** TASK **
Only the lines from the top of the following listing through the line with "Why this movie was taken" belong in your answer, exactly as written.

** SUPPLIED MATERIAL **
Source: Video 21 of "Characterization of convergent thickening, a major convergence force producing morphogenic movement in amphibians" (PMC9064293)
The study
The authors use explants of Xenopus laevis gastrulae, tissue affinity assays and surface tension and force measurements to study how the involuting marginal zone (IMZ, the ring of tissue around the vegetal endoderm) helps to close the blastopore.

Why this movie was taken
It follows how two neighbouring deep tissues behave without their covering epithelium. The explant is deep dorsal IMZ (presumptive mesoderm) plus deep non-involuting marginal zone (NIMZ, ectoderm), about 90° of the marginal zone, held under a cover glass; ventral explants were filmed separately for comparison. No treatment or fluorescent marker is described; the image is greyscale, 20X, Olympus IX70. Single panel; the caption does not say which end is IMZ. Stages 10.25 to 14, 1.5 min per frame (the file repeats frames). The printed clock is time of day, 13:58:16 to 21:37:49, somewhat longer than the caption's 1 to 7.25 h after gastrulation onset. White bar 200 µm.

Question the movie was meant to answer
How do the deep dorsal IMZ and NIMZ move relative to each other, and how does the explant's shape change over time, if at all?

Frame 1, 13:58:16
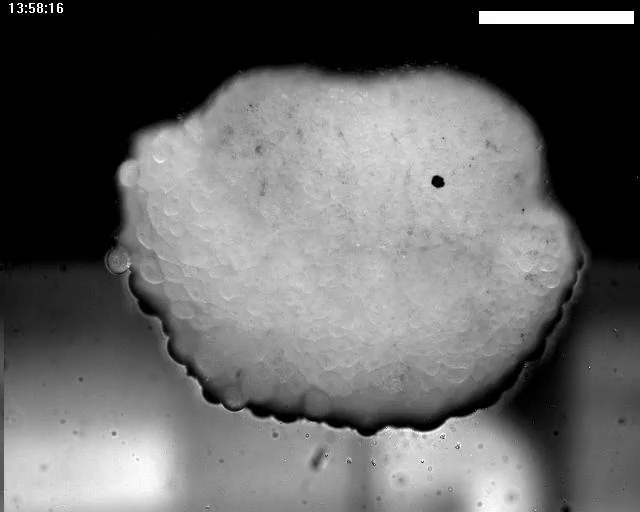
This explant is two adjoining deep tissues from the dorsal marginal zone: IMZ, fated to become mainly notochord and somitic mesoderm, and NIMZ, prospective posterior neural ectoderm. In the intact gastrula, deep IMZ cells first undergo convergent thickening, narrowing around the blastopore while the tissue deepens, and then roll inside. From mid-gastrulation, dorsal mesodermal cells intercalate mediolaterally, using polarised protrusions, actomyosin, cadherin adhesion and planar polarity signals to narrow and lengthen the axis. NIMZ cells intercalate radially to spread the ectoderm, and later converge and extend too. With the epithelium removed and no vegetal endoderm to roll over, the movie asks which shape changes the deep cells generate themselves, and how the two tissues move relative to each other.

At the start the explant is a broad, compact mass, about 600 by 470 µm, with no elongated axis yet. Rounded cells bulge along the scalloped lower margin and both flanks, as expected of exposed deep cells not yet compacted into a smooth surface. The cells look finer-grained and more pigment-flecked toward the smoother, lobed margin, and coarser opposite. That lobed part is probably NIMZ and the coarser part IMZ, with the flank notches perhaps near their border, but only later behaviour can test this.

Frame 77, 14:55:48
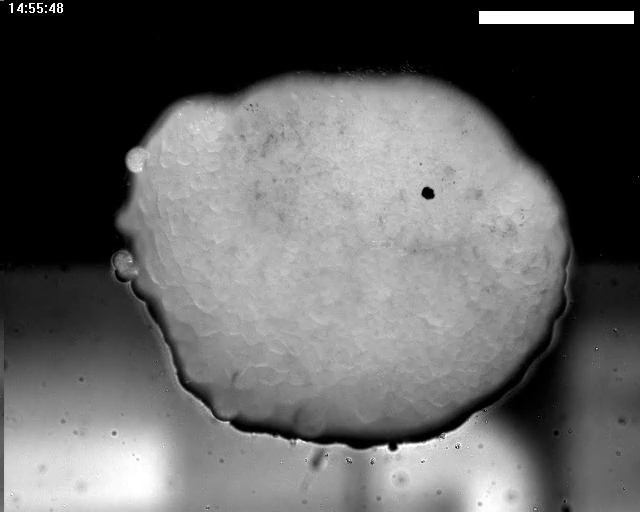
Over this first hour the coarser flank tissue spreads along both sides of the lobed part, as IMZ would if it were starting to envelop NIMZ. Each shoulder advances about 25–30 µm toward the lobe's tip, mostly before about 14:45, so one notch nearly disappears and the other is shallower and shifted inward. The lobe's surface is drawn the opposite way: a dark spot on it moves about 15 µm toward the coarser tissue and toward the midline. In the paper's ventral explant, coarse-celled tissue also advances on finer, pigment-flecked tissue, and the caption calls this IMZ engulfing NIMZ. That favours coarse being IMZ here too. Notch closure by surface tension could contribute, and any covering at depth is hidden.

Convergence and extension have hardly begun: the explant stays about 585 µm wide and 470 µm long until about 14:50. Meanwhile bulging cells along the coarser margin flatten against their neighbours and the lobe loses its central dip. This is what tissue surface tension would produce, as cells maximise cadherin contacts and reduce free surface. A few cells on one flank stay round and loosely attached.

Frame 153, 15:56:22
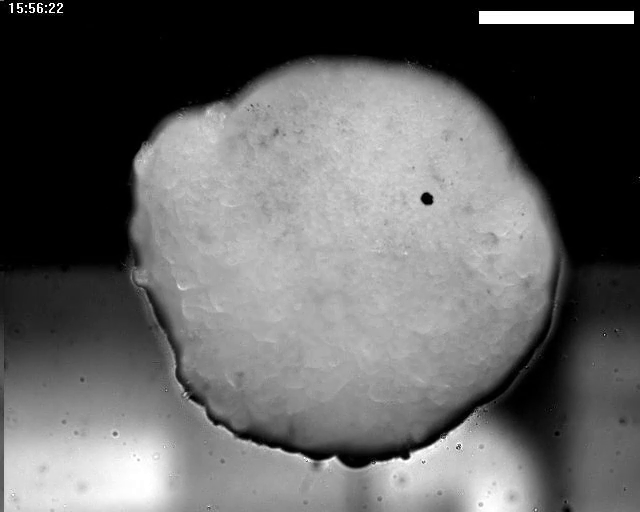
The flanks now reverse: from about 15:00, when the movie itself is stamped stage 10.5, the coarser shoulders stop advancing along the lobe and slip back about 15–20 µm by 15:56. The notches begin to reopen, one of them sharpening late. So the initial envelopment of probable NIMZ by probable IMZ is being undone. The paper's caption for the ventral explant reports no such reversal at this stage, so it is probably tied to dorsal tissue behaviour.

Convergence and extension begin at nearly the same time, from about 14:50: the explant narrows from about 585 to 555 µm and lengthens from about 475 to 515 µm. In other dorsal explants, mediolateral intercalation begins at stage 10.5, following convergent thickening (PMC5896886), so it may be pulling the flanks back and inward. A fall in IMZ's affinity for NIMZ could also contribute, and individual intercalations cannot be resolved. Pigment flecks on one coarser flank shift toward the midline, so inner tissue moves as well as the outline.

Surface tension also turns a broad mass into a disc, so only elongation past round would be decisive. The two loosely attached flank cells flatten into the margin, showing continued adhesive compaction.

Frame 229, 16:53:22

** WRITTEN RESPONSE **
Source: Video 21 of "Characterization of convergent thickening, a major convergence force producing morphogenic movement in amphibians" (PMC9064293)
The study
The authors use explants of Xenopus laevis gastrulae, tissue affinity assays and surface tension and force measurements to study how the involuting marginal zone (IMZ, the ring of tissue around the vegetal endoderm) helps to close the blastopore.

Why this movie was taken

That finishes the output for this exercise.